Yeah a balloon-shaped object w/ retractable three leg landing gear and three occupants. The object shot out a blue flame that knifed into the ground as it rose into the air and shot off at hypersonic speed into the wind coming out of the SW. Yep, that's one impressive balloon, alright! Sorry Tony. The results of thin sample testing of the rocks gathered from beneath where the exhaust went into the ground will be irrefutable.

Zamora never said he saw any kind of landing gear retract from or back into the balloon. He never said he saw a vehicle land. Never said he saw anyone get into or out of the vehicle.. That's your projection.

Let me cut to the chase. I'm not impressed by Bragalia's research. He makes provocative claims, and sounds authoritative, but the end results do not always prove his points. But to be fair, we've invited him to defend his views on The Paracast. He always finds an excuse to say no.

He doesn't want to do podcast interviews. He's never done anybody's as far as I know. It's his decision.

How has this become about Socorro again?
 
The Paracast is, as most of you know, not just another podcast. Need I say more?

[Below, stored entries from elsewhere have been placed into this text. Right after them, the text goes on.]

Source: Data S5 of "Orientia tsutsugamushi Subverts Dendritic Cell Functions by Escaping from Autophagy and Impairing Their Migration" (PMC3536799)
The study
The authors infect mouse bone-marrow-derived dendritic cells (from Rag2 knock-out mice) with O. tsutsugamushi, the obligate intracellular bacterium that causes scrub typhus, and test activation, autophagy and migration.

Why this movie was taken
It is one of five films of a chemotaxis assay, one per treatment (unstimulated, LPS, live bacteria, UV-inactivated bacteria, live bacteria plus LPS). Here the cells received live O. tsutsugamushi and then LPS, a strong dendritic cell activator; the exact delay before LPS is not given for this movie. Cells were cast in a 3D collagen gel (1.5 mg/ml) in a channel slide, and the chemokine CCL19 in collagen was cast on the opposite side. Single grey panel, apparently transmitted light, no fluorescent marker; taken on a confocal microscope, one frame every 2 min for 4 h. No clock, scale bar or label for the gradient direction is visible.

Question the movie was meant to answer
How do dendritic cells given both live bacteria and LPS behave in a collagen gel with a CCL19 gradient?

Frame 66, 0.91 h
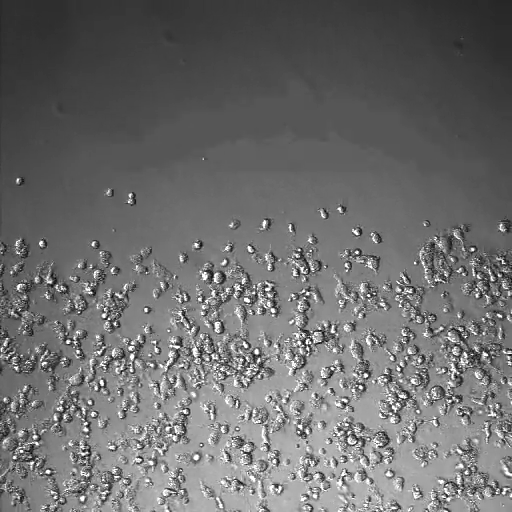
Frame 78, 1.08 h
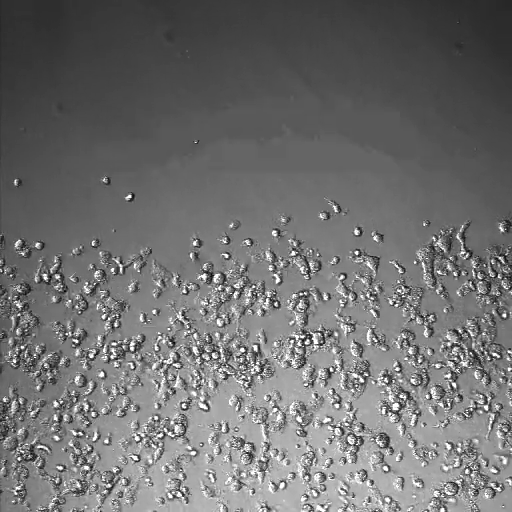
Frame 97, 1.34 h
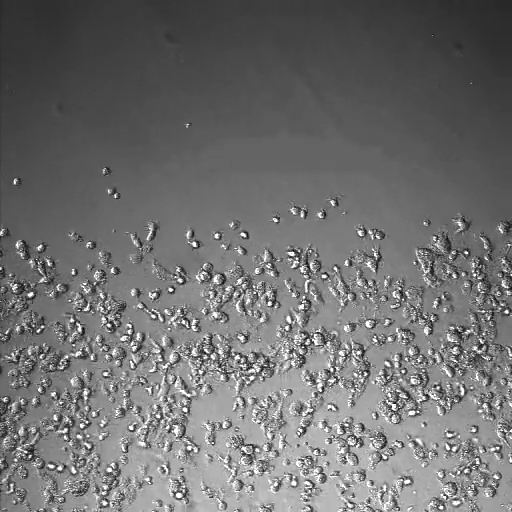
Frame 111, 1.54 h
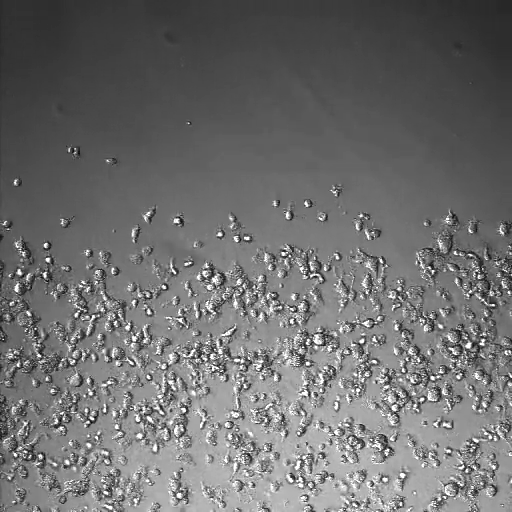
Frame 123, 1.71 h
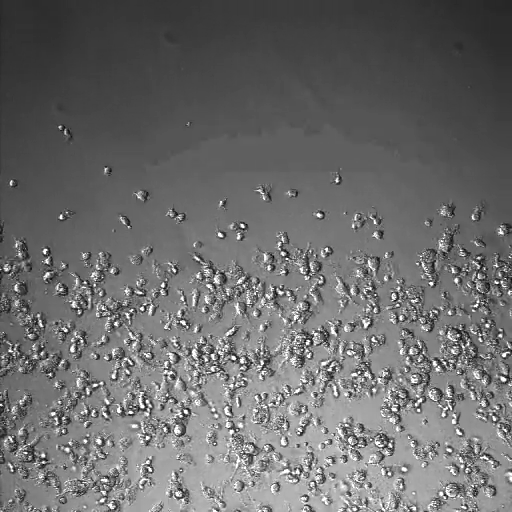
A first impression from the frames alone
Travel of isolated dendritic cells switches on late, at about the same time as forward bias. Seen: for over an hour cells ruffle, change shape and swap neighbours, but those already free in sparse gel rarely travel. From about 1.3-2 h they start moving, mostly toward open gel. My earlier tracking put cells moving more than half a diameter at about 15% of 6-min windows in the first hour and about 70% in the third. Known: a CCL19 gradient in a collagen chamber takes time to form, and CCR7 ligands can be chemokinetic as well as directional. Inference: escape from clumps cannot be the whole delay, because cells already free also wait. Late ligand arrival, late CCR7 induction, or a delay from live bacteria could each gate speed and direction together. The earlier start in the LPS-only film makes the last two worth testing, but that is one film per treatment.

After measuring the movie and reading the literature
Free dendritic cells travel late, many are newcomers
In one film, dendritic cells ahead of the crowd travel in 12% of six-minute windows in the first hour and 65% in the third, but about half of the cells free at the start simply stay parked while mobile newcomers join them, and what delays the newcomers is not tested.

Tests that came out against the first idea, or could not be run, come first. If CCL19 arrived as a travelling cue, front cells should start before rear cells; half-times of forward drift are 1.60, 1.60, 1.47 and 1.47 h from front to rear, with wide intervals. Replicate channels, labelled CCL19 and start times do not exist here. An automatic same-cell comparison gave three tracks, none switching.

What is seen: in this one film, cells ahead of the crowd travel in 9/76 windows in the first hour, 40/97 in the second and 112/171 in the third. The film has 120 true images and negligible drift, and the tracker finds early travel in the LPS-only film.

It is not a clean switch in waiting cells. Of 12 cells free in the first image, followed largely by eye, 6 stay parked to about 2 h or beyond, 2 move early, 3 appear to wait and then go, and 1 is unresolved. So the reader's point that free cells also wait holds for perhaps 3 of 12. Cells ahead of the line rise from 2-5 to 44, so newcomers dominate later counts. Without parked cells the fraction ramps 0.11, 0.23, 0.33, 0.60, 0.71, from 5-9 cells in the first three bins. Nor does forward bias clearly arrive with travel: early movers already score +0.32 to +0.58, on 9-19 windows.

A population delay remains. Emergence runs 0.9-1.3 h behind LPS-only and crowd drift grows from zero. The live-bacteria film never rises and the UV film shows only a weak front pulse.

The cause is untested. I favour CCL19 still building, viewed from an earlier stage than in the LPS-only film, at about 45%. Published 3D devices take 30-120 min and CCL19 spreads in collagen for hours, though a gradient exists within minutes. The lack of front-to-rear order fits whole-field recovery after casting about as well, and crowd activity does rise in the first hour. A delay from live bacteria also needs no position order; one film per arm cannot separate it. Late CCR7 is less likely, given high CCR7 in OT/LPS at 20 h.

The paper's Fig 5 pools four hours and shows no time course. A lower-looking OT/LPS speed there may partly reflect the slow start (inference). A delayed, rising motile fraction is already plotted for neutrophils in collagen with IL-8 (PMC3526591); what is left is one more case, in dendritic cells given bacteria plus LPS.

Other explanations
1. Whole-field recovery after casting, warming or gel settling, about 24%. For: no front-to-rear order; crowd image self-correlation falls 0.75 to ~0.63 over the first 1.3 h, so general activity rises too. Against: no such fall in the other four films' first hour.
2. Live bacteria delay the LPS response, about 12%. For: also position-free; live bacteria alone barely move; LPS-only starts earlier. Against: one film per arm, unknown start times; UV-bacteria also has a weak late front pulse.
3. Turnover of counted cells alone, about 12% as the whole cause (shown as a part). For: 6 of 12 first-image cells stay parked. Against: 3 of 12 seem to wait then go; newcomers come late; crowd drift rises.
4. Late CCR7 induction during filming, about 5%. For: position-free. Against: CCR7 at 20 h is highest in OT/LPS, 63.6%, if gel cells were stimulated as long, which is not stated.
5. Drift, splicing or tracking error, about 2%: drift negligible; the tracker finds 40-59% moving in hour one of LPS-only.

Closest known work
Nearest: PMC3526591 (passages opened): neutrophils in 3D collagen with IL-8 diffusing in; motile fraction against time is unaffected at short times, then rises to a maximum and falls. Same: delayed rise of motile fraction. Differs: cell, ligand, and cells filmed before stimulus. Left as new: the same kind of rise for dendritic cells after Orientia plus LPS, in one film.
PMC9234131 (opened): labelled CCL19 in collagen; gradient defined within minutes, quasi-stable by 3 h, half-distance spreading. No onset time in the text read; no infection.
PMC9395945 (passages opened): says 3D collagen devices take 30-120 min to form a gradient; own assay 2D.
PMC8033042 (passages opened): chemotaxis against chemokinesis to CCL19 under agarose; no lag in the passages read.
PMC4583262 (search abstract only): Toxoplasma-infected dendritic cells in collagen.
Five searches showed no paper on a delay after Orientia plus LPS.

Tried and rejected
Splices and drift: only repeated frames. Threshold, debris and isolation choices keep the rise. Front-to-rear wave: not found with 20-min bins or bootstrapped half-times; delays shorter than the CIs are not excluded. Automatic same-cell before/after comparison: 3 usable tracks, none switching (two parked, one moving forward before 1.3 h and then not). Seeded automatic follow of 9 first-image cells: none followed past 2.8 h, two lost at once. Time-shift match to LPS-only: inconsistent between front and crowd. Not possible here: replicate channels, labelled or uniform CCL19, start times. No scale on film, so pixels are kept.

I like your show and I like your forum. It just seems whenever I post here it becomes about Socorro. I'm the one who found the Colgate/Pauling correspondence and have offered to debate Stanford and anyone else who wants to argue that Socorro was an ET case. Stanford is going to mop the floor with me. Months later . . . I'm still waiting.
 
Are you challenging Stanford to a debate?

And by the way, tell me what great things Bragalia has written and discovered, forgetting the Socorro piece.
 
Are you challenging Stanford to a debate?

And by the way, tell me what great things Bragalia has written and discovered, forgetting the Socorro piece.

I'll happily debate anyone on what I've turned up . . . Socorro, the titanium industry, the White House UFO meeting in 52.

Tony's work on nitinol and its' development and his follow up with Roswell witnesses has been great. He's also turned up new material on a great case in Wanaque, NJ and found documents demonstrating the existence of The Blue Room at Wright-Patterson AFB. I'm sure there's more but that's just off the top of my head.
 
Technically, The Paracast is not a podcast but a network radio show, broadcast on terrestrial radio, that is also available as a podcast. Technically.

We'll the opportunity is there for him to defend himself in a way where he cannot depend on his keyboard to help him.